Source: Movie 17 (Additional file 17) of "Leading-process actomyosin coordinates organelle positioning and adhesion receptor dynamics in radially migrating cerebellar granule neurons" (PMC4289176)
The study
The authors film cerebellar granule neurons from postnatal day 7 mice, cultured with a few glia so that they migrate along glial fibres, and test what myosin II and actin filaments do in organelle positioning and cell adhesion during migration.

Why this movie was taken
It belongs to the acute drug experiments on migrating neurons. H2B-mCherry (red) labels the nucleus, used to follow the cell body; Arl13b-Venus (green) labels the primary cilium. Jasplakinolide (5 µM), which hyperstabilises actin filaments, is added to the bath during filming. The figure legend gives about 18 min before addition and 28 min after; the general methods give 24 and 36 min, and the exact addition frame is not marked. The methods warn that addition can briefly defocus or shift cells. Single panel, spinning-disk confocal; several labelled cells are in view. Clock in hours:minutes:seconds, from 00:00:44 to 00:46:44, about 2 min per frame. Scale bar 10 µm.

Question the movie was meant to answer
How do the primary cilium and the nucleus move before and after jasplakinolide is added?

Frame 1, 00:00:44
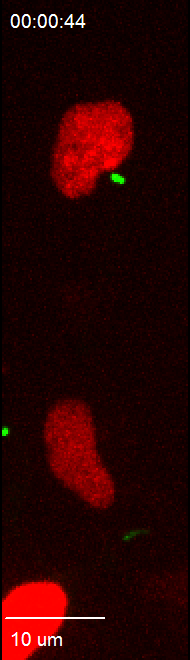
Cerebellar granule neurons migrate along glial fibres by extending a leading process and pulling the nucleus after it in steps. The primary cilium grows from the mother centriole, so Arl13b-Venus also gives the approximate position of the centrosome, while H2B-mCherry marks the chromatin and so tracks the cell body. In earlier work on these neurons, the centrosome usually advances into the proximal leading process before the nucleus follows, with myosin II pulling on a continually remodelled actin network. Jasplakinolide stabilises the filaments and impairs that remodelling, so the experiment asks whether moving these organelles needs actin turnover as well as actin itself.

This is the untreated baseline. The middle neuron's nucleus is stretched to about 11 µm and narrows away from the upper cell. A faint, slender cilium lies 3–4 µm beyond its tip, but about equally close to a dimmer neighbouring nucleus, so the middle cell's centrosome cannot be placed. The upper neuron holds its short cilium close against an indentation in a broader nucleus: the cilium lies about 3 µm from the nuclear centre on the side facing the middle cell, while one nuclear lobe reaches about 2 µm farther. Arl13b-Venus also labels membranes very faintly, revealing a thin process from beside this cilium to the middle cell, though not whose it is. A bright nucleus and a separate cilium, in a rounded cell body of its own, lie partly out of view. One frame cannot show whether any of these cells is moving, or in which direction.

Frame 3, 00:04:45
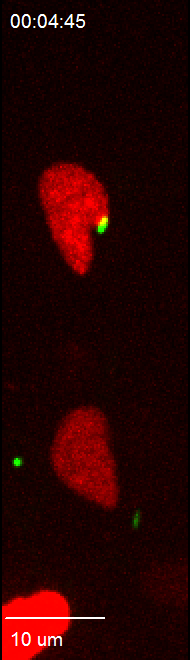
The upper neuron is in a fast forward step, well before either stated time of drug addition. Its nucleus advances about 6–8 µm in 4 min toward the middle cell, which stays nearly in place, so this is not field drift. The front of the nucleus moves farther than its rear and narrows into a point, as if the nucleus is being drawn or squeezed into a narrow space; these markers cannot separate pulling in front from actomyosin contraction behind.

The cilium travels the same way but only about 5 µm, reorienting as it goes. The nuclear tip therefore extends from about 2 to 5 µm beyond it, leaving the cilium beside the nucleus. The centrosome, inferred from it, is losing ground in this step: it falls farther behind the nuclear front and from about 3 to 1.5 µm ahead of the nuclear centre.

The middle nucleus reshapes from bent to teardrop with little net advance. The slender cilium beyond it turns and comes about 1 µm closer, but may belong to the dimmer neighbour. The two nuclei are thus out of phase at baseline, consistent with stepwise migration.

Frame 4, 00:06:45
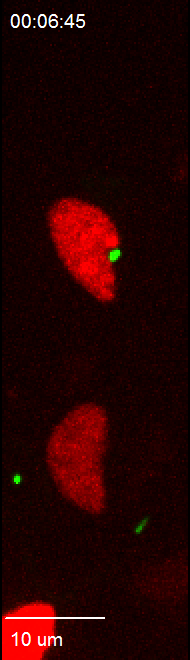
The upper neuron continues its fast step, and its rear is now catching up. In 2 min the back of the nucleus advances about 3.4 µm, while the tip goes about 2.7 µm forward and swings sideways toward the cilium's side. The nucleus stays about 11 µm long, so it is translocating and turning rather than stretching further.

The cilium advances about 3 µm and stays in a nuclear notch, with the tip still nearly 5 µm ahead. The centrosome, inferred from it, is therefore no longer losing ground to the nuclear front: the two organelles travel together, perhaps coupled through the cytoskeleton or carried by the same actomyosin flow.

The middle nucleus barely advances, but its side facing the slender cilium becomes concave and its tip swings away, widening their gap from about 3 to 4 µm. As that cilium may belong to the dimmer neighbouring cell, the gap says little about coupling within the middle cell. The separate cilium moves about 1.7 µm in the upper neuron's direction, and faint membrane Venus places it in a rounded cell of its own, distinct from the partly visible bright nucleus, which moves the same way. All this is still pre-drug motility.

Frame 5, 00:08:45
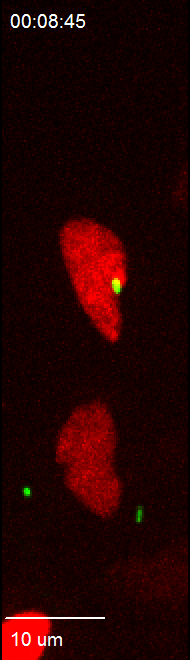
The upper neuron keeps stepping, but its nucleus stretches again. Over 2 min the tip advances about 4 µm and the rear about 2 µm, so the nucleus lengthens from about 11 to 13 µm and tapers. The front and rear thus alternate in leading, suggesting that the forces on them are not steady or not applied evenly. The cilium advances about 3 µm, turns closer to the migration axis and now overlaps the nucleus, probably in a fold or just above or below it. The tip is nearly 6 µm beyond it and the nuclear centre only about 1 µm behind it. The inferred centrosome thus moves with the nucleus without leading its front, so a simple pull toward the centrosome does not explain the front's advance.

The middle nucleus becomes bilobed, pinched at mid-length, and shifts about 1 µm toward the slender cilium. That cilium turns and backs up about 1 µm, as does the dimmer nucleus beside it, narrowing its gap to the middle nucleus from 4 to about 2 µm; its owner remains uncertain. Local squeezing, perhaps by cortical actomyosin, could reshape the middle nucleus. By the stated timings, the drug is still absent.

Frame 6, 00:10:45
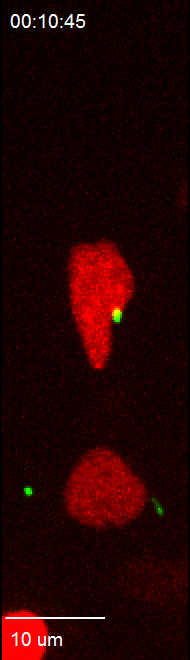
The middle neuron now takes a step of its own, led by the rear. In 2 min the back of its nucleus advances about 4.6 µm and the front only about 1 µm, so the nucleus shortens from about 11.5 to 8 µm, widens and loses its pinch, while its centre moves about 3 µm forward. Last interval's bilobed shape may thus have been a nucleus partway through a step. Rear actomyosin contraction or relaxation of a stretched nucleus could each bring the back forward. The slender cilium shifts about 2 µm sideways and turns, ending about 1 µm from the nuclear flank. It could equally belong to the dimmer neighbouring cell, so the middle cell's centrosome still cannot be placed.

The upper neuron translocates almost as a unit: nuclear rear, tip and cilium each advance 2–3 µm, while the tip swings away from the cilium, which sits at the shoulder where the nucleus narrows. The separate cilium and partly visible nucleus barely move, ruling out drift. By the stated timings, this is still untreated motility.

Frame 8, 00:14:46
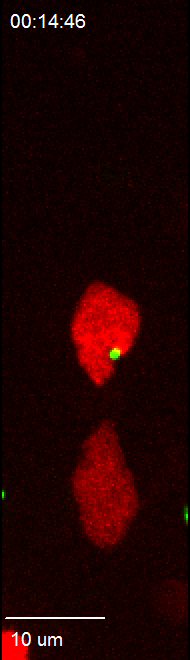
The upper neuron ends its stretched phase as nuclear rear and cilium catch up with the front. Over 4 min the rear advances about 4 µm and the tip about 2 µm, shortening the nucleus from about 13 to 10.5 µm. The tip pauses at first while the cilium advances about 2 µm; then nucleus and cilium move on together. The tip's lead over the cilium falls from about 5.5 to 3 µm, so the inferred centrosome regains ground. Rear contraction or elastic recoil could shorten the nucleus, but its onward movement needs continuing force.

The middle nucleus lengthens from about 8 to 13 µm, first forward, then backward into a point facing the upper neuron, with almost no net displacement. Its rounding was therefore reversible, but its centre keeps the roughly 3 µm gained in the previous step. The slender cilium moves away, to nearly 5 µm from the nuclear flank; late in the interval the dimmer nucleus shifts sideways with it by 2–3 µm while the middle nucleus does not, so the cilium more probably belongs to that neighbour. The cilia on either side separate in opposite directions, arguing against simple drift. By the stated timings, this remains pre-drug.

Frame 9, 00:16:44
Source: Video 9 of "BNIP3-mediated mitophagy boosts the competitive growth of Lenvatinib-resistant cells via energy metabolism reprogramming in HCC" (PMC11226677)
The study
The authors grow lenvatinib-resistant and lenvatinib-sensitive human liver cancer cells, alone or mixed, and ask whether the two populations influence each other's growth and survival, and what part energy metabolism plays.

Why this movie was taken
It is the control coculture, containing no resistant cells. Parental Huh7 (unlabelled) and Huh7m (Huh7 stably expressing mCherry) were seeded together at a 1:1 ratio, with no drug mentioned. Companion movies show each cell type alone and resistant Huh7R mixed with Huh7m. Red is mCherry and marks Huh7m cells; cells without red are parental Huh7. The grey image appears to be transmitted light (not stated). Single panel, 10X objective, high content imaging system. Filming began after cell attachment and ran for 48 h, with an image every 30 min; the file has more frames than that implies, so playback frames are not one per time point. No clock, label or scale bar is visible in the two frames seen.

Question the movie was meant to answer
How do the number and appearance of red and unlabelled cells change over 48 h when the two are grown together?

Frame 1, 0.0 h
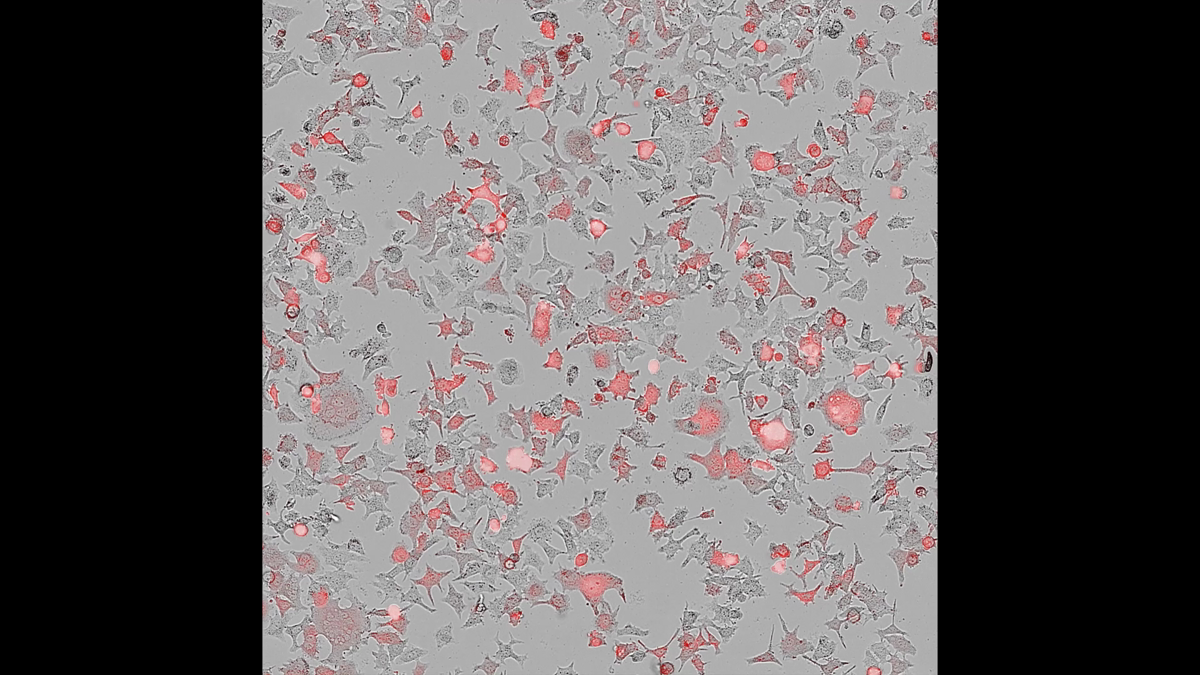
Two versions of the same liver cancer line share one dish here: parental Huh7 and Huh7m, which differ mainly in that Huh7m carries mCherry. Huh7 cells grow attached, spread by actin-driven protrusions, round up to divide and normally join into epithelial-like islands. They draw glucose and other nutrients from common medium and release lactate and signals into it, so neighbours can affect each other without touching. With no resistant cells present, this culture tests whether mixing or the label alone shifts the balance; if neither matters, both populations should expand about equally.

The cells have attached and spread but have not closed a sheet. Many are angular or star-shaped with thin processes, some already touch in loose clusters, and bare substrate remains for growth. Huh7m and unlabelled cells are well intermingled in comparable numbers. mCherry varies widely between Huh7m cells, probably from differences in expression and cell thickness, so the faintest could be mistaken for parental cells. Compact round cells, some intensely fluorescent, may be in mitosis, poorly attached or dying; one frame cannot separate these. A few very large, flat cells, some mCherry-positive, are probably polyploid or multinucleate, a common product of failed division in p53-mutant lines such as Huh7.

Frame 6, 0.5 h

-----

## Exercise requirements
Using the records above, return verbatim only the part that opens with the line containing "The authors grow" and closes with the line containing "Two versions of"; pictures stay out.

## Written solution
The authors grow lenvatinib-resistant and lenvatinib-sensitive human liver cancer cells, alone or mixed, and ask whether the two populations influence each other's growth and survival, and what part energy metabolism plays.

Why this movie was taken
It is the control coculture, containing no resistant cells. Parental Huh7 (unlabelled) and Huh7m (Huh7 stably expressing mCherry) were seeded together at a 1:1 ratio, with no drug mentioned. Companion movies show each cell type alone and resistant Huh7R mixed with Huh7m. Red is mCherry and marks Huh7m cells; cells without red are parental Huh7. The grey image appears to be transmitted light (not stated). Single panel, 10X objective, high content imaging system. Filming began after cell attachment and ran for 48 h, with an image every 30 min; the file has more frames than that implies, so playback frames are not one per time point. No clock, label or scale bar is visible in the two frames seen.

Question the movie was meant to answer
How do the number and appearance of red and unlabelled cells change over 48 h when the two are grown together?

Frame 1, 0.0 h
Two versions of the same liver cancer line share one dish here: parental Huh7 and Huh7m, which differ mainly in that Huh7m carries mCherry. Huh7 cells grow attached, spread by actin-driven protrusions, round up to divide and normally join into epithelial-like islands. They draw glucose and other nutrients from common medium and release lactate and signals into it, so neighbours can affect each other without touching. With no resistant cells present, this culture tests whether mixing or the label alone shifts the balance; if neither matters, both populations should expand about equally.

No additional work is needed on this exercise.